Но и цельные упоения действительно живой молодости скоротечны, и после них настанет «смутное похмелье»: поэтому «блажен, кто праздник жизни рано оставил, не допив до дна бокала полного вина». Из трех ключей, пробившихся «в степи мирской, печальной и безбрежной», ключ юности скоро иссякает, и «слаще всех», конечно, утолит сердечную жажду «холодный ключ забвенья», но есть еще и кастальский ключ вдохновения, и самыми счастливыми днями своей жизни поэт считает дни, посвященные вдохновенному труду. В этом труде он единственно и всецело находил себя самого, и не только все важное и торжественное, что открывалось ему в жизни, но и всю ее причудливую игру. Беспечность, которая посещала его на дружеских пирушках, вбегала смеясь и в его рабочую келью: в нем жила Ариостова веселость. Как всякое истинное дарование, всеотзывчивость была его внутреннею потребностью: «Таков прямой поэт; он сетует душой на пышных играх Мельпомены и улыбается забаве площадной и вольности лубочной сцены». И хотя «прекрасное должно быть величаво», не поэт тот, кто не слышал, как смеются олимпийские боги.

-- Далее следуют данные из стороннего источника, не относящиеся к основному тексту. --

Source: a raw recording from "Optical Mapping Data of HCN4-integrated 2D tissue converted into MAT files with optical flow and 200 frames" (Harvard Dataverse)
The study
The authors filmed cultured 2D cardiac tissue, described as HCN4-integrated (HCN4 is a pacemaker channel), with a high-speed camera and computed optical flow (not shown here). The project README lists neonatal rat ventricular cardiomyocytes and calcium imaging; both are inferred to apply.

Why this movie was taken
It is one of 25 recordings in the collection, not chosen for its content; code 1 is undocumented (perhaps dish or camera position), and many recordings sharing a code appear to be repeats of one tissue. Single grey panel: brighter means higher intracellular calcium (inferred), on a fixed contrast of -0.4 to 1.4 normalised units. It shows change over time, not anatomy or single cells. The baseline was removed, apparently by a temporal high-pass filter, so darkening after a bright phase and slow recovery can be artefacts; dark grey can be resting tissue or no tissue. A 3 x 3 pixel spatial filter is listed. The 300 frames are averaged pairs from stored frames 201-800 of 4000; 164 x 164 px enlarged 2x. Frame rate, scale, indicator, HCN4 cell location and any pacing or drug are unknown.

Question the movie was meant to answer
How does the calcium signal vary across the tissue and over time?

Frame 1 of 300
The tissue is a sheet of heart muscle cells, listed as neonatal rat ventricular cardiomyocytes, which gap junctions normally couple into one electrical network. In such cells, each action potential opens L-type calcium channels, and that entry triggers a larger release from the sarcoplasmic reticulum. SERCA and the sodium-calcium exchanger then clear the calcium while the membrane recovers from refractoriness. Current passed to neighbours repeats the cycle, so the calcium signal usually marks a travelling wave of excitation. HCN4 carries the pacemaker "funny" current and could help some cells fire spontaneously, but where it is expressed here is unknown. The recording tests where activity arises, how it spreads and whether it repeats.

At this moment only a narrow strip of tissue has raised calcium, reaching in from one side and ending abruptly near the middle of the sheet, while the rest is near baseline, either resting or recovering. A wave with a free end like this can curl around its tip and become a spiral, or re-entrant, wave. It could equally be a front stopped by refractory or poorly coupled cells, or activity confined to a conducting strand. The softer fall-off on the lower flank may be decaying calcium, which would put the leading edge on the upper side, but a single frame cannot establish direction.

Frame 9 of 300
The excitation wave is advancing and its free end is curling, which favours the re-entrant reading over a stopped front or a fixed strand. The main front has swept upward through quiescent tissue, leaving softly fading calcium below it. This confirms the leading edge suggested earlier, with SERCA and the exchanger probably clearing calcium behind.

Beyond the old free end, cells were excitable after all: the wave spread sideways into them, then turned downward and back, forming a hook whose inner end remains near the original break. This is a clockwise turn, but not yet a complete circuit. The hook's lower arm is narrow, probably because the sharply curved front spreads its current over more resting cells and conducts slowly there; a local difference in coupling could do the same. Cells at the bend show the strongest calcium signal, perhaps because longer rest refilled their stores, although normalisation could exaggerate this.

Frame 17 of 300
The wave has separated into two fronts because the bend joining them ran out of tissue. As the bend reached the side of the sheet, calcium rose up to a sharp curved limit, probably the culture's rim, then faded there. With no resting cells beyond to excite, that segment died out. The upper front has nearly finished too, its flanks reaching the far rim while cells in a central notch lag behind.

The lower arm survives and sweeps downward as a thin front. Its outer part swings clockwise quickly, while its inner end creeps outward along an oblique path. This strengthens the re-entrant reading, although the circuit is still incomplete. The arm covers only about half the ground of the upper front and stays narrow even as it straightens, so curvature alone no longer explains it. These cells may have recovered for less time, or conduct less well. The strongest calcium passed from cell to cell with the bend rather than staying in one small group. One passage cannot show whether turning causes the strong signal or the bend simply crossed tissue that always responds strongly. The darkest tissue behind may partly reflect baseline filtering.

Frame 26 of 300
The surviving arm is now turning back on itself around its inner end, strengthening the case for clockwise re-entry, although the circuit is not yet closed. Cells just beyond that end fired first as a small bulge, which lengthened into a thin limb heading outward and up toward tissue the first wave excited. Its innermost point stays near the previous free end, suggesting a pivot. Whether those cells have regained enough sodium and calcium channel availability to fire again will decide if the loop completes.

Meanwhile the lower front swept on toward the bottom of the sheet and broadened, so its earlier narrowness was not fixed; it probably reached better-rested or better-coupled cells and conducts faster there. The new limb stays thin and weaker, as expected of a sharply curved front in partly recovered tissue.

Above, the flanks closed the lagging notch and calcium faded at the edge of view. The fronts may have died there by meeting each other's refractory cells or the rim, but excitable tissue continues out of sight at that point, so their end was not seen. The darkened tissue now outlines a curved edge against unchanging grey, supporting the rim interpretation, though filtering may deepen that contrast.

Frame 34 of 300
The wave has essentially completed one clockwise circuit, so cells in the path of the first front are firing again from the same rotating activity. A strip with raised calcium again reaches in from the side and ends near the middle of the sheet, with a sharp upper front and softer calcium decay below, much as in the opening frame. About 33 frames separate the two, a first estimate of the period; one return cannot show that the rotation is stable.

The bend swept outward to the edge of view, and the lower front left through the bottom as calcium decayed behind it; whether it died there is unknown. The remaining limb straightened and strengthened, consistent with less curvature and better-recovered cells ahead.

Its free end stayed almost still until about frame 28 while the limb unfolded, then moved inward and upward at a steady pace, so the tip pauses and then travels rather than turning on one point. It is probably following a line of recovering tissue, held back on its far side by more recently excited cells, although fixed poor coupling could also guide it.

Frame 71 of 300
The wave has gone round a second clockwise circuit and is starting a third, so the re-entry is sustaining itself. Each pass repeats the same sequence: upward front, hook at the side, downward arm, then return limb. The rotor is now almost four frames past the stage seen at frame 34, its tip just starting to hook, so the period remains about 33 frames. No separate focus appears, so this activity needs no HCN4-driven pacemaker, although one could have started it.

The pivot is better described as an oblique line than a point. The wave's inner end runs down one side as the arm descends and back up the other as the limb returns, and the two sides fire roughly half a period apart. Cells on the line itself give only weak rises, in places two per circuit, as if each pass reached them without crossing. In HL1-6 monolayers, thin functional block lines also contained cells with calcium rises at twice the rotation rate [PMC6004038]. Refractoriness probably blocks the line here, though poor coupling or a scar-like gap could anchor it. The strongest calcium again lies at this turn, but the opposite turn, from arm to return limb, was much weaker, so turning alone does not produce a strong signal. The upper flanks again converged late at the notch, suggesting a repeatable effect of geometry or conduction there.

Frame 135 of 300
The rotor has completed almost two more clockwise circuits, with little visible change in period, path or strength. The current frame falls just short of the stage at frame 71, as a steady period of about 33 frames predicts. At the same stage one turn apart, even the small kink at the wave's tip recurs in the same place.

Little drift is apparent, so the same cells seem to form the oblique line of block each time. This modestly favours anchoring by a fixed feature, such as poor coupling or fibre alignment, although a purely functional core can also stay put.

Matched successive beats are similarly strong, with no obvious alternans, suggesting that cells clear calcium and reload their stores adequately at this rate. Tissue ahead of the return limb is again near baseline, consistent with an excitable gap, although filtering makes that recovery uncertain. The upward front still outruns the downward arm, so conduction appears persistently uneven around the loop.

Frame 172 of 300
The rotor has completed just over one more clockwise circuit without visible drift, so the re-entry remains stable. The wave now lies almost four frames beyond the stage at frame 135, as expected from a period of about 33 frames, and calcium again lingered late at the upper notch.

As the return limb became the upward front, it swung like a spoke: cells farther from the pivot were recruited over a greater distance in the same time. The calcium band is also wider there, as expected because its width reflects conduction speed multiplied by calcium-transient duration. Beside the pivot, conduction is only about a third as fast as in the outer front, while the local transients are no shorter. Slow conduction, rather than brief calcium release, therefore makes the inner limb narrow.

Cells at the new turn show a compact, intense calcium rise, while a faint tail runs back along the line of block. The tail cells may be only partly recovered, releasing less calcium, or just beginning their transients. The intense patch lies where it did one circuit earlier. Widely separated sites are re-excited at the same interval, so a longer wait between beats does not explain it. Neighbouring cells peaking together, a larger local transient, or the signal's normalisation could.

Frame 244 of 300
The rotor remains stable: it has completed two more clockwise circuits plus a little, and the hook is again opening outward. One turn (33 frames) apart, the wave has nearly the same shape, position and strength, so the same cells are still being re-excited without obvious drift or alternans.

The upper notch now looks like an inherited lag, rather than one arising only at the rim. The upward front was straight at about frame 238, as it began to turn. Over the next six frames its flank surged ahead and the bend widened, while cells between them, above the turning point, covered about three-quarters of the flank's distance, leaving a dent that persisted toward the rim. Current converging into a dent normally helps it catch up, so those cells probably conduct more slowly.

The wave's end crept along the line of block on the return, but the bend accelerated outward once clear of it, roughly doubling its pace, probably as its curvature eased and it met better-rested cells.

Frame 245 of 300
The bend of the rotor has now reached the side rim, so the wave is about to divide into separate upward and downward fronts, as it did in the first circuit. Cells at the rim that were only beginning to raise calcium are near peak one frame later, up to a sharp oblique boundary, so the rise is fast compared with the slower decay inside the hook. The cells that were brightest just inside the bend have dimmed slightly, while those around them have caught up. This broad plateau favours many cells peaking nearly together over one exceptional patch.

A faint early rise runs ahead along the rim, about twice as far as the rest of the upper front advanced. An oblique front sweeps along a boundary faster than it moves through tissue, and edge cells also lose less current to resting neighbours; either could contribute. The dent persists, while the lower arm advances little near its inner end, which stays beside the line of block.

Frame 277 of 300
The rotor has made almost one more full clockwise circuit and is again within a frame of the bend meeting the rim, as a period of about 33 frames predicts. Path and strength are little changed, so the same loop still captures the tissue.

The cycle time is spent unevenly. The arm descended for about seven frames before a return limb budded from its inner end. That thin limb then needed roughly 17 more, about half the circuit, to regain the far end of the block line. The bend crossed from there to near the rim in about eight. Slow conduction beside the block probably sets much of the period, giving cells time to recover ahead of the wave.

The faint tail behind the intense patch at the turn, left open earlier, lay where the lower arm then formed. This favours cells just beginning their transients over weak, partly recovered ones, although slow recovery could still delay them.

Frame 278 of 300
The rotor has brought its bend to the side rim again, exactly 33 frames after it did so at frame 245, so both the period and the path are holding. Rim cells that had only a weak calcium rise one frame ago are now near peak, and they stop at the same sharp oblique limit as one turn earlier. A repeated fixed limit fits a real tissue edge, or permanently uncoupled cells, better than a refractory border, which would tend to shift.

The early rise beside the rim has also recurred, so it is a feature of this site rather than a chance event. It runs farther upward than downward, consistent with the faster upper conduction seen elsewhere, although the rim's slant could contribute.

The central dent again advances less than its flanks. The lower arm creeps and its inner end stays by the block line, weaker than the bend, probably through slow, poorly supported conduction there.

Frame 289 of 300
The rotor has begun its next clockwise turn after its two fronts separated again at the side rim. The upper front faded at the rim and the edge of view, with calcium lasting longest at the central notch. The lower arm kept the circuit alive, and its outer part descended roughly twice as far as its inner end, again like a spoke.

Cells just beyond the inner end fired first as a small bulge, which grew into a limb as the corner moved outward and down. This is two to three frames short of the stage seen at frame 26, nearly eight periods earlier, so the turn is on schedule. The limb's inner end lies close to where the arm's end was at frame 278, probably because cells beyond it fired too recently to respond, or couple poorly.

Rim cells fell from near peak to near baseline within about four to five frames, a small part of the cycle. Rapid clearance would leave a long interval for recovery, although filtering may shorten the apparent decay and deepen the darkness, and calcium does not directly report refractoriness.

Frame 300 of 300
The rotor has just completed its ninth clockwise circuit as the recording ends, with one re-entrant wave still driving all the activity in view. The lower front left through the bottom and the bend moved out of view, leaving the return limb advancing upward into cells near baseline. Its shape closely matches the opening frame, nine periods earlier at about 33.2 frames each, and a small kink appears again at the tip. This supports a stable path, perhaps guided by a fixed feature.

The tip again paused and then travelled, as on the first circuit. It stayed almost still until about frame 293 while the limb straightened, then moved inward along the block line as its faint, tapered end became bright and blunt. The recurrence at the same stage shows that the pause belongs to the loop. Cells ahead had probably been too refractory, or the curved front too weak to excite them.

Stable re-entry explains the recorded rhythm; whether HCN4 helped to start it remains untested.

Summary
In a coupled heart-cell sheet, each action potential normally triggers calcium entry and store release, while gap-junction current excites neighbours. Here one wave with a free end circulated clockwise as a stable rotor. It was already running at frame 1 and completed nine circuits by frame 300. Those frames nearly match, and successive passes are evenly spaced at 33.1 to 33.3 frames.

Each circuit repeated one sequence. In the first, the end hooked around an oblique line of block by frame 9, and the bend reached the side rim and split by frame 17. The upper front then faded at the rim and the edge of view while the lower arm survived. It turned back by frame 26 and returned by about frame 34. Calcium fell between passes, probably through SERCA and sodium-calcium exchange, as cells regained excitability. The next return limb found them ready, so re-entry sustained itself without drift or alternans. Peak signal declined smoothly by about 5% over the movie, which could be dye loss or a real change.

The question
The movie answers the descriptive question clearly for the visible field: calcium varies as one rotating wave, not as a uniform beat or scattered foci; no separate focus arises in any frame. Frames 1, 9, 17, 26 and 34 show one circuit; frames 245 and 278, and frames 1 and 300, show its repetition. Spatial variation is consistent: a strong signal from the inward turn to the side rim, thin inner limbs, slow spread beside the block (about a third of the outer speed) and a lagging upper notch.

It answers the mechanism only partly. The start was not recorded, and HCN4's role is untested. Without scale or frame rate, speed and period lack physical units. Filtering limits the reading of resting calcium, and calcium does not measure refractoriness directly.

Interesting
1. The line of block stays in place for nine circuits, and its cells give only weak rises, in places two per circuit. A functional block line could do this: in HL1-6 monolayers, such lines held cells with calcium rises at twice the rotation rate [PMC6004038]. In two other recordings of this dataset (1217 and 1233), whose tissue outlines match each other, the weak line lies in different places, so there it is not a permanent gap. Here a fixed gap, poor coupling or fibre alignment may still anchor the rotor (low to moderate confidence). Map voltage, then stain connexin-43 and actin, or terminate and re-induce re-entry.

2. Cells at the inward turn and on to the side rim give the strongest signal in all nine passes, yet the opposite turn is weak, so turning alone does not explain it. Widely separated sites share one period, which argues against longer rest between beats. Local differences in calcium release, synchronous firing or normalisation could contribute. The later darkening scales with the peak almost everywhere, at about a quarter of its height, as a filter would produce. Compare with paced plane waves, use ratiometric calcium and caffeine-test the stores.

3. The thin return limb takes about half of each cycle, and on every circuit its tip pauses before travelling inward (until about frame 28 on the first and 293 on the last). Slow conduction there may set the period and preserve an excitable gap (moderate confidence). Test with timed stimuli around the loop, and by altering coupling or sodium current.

Отсюда меланхолически-благодушная улыбка, с какою поэт советует друзьям: «Покамест упивайтесь ею, сей легкой жизнию, друзья; ее ничтожность разумею и мало к ней привязан я». Так мало, что хотел бы вовсе от нее уйти. Ведь каждый новый допрос совести предлагает ему неоплатный счет. Он видит свои лучшие годы растраченными «в праздности, в неистовых пирах, в безумстве гибельной свободы». «Безумных лет угасшее веселье мне тяжело, как смутное похмелье; но, как вино, печаль минувших дней в моей душе чем старе, тем сильней».
Пушкин, столько раз и так страстно влюбленный, не имел в жизни опыта истинной большой любви. Постоянное разочарование обостряло в нем чувствование зла. Разумение «ничтожности» жизни, от которой отрада убегать в приюты вдохновения, доказывало существенность иной, спасенной жизни.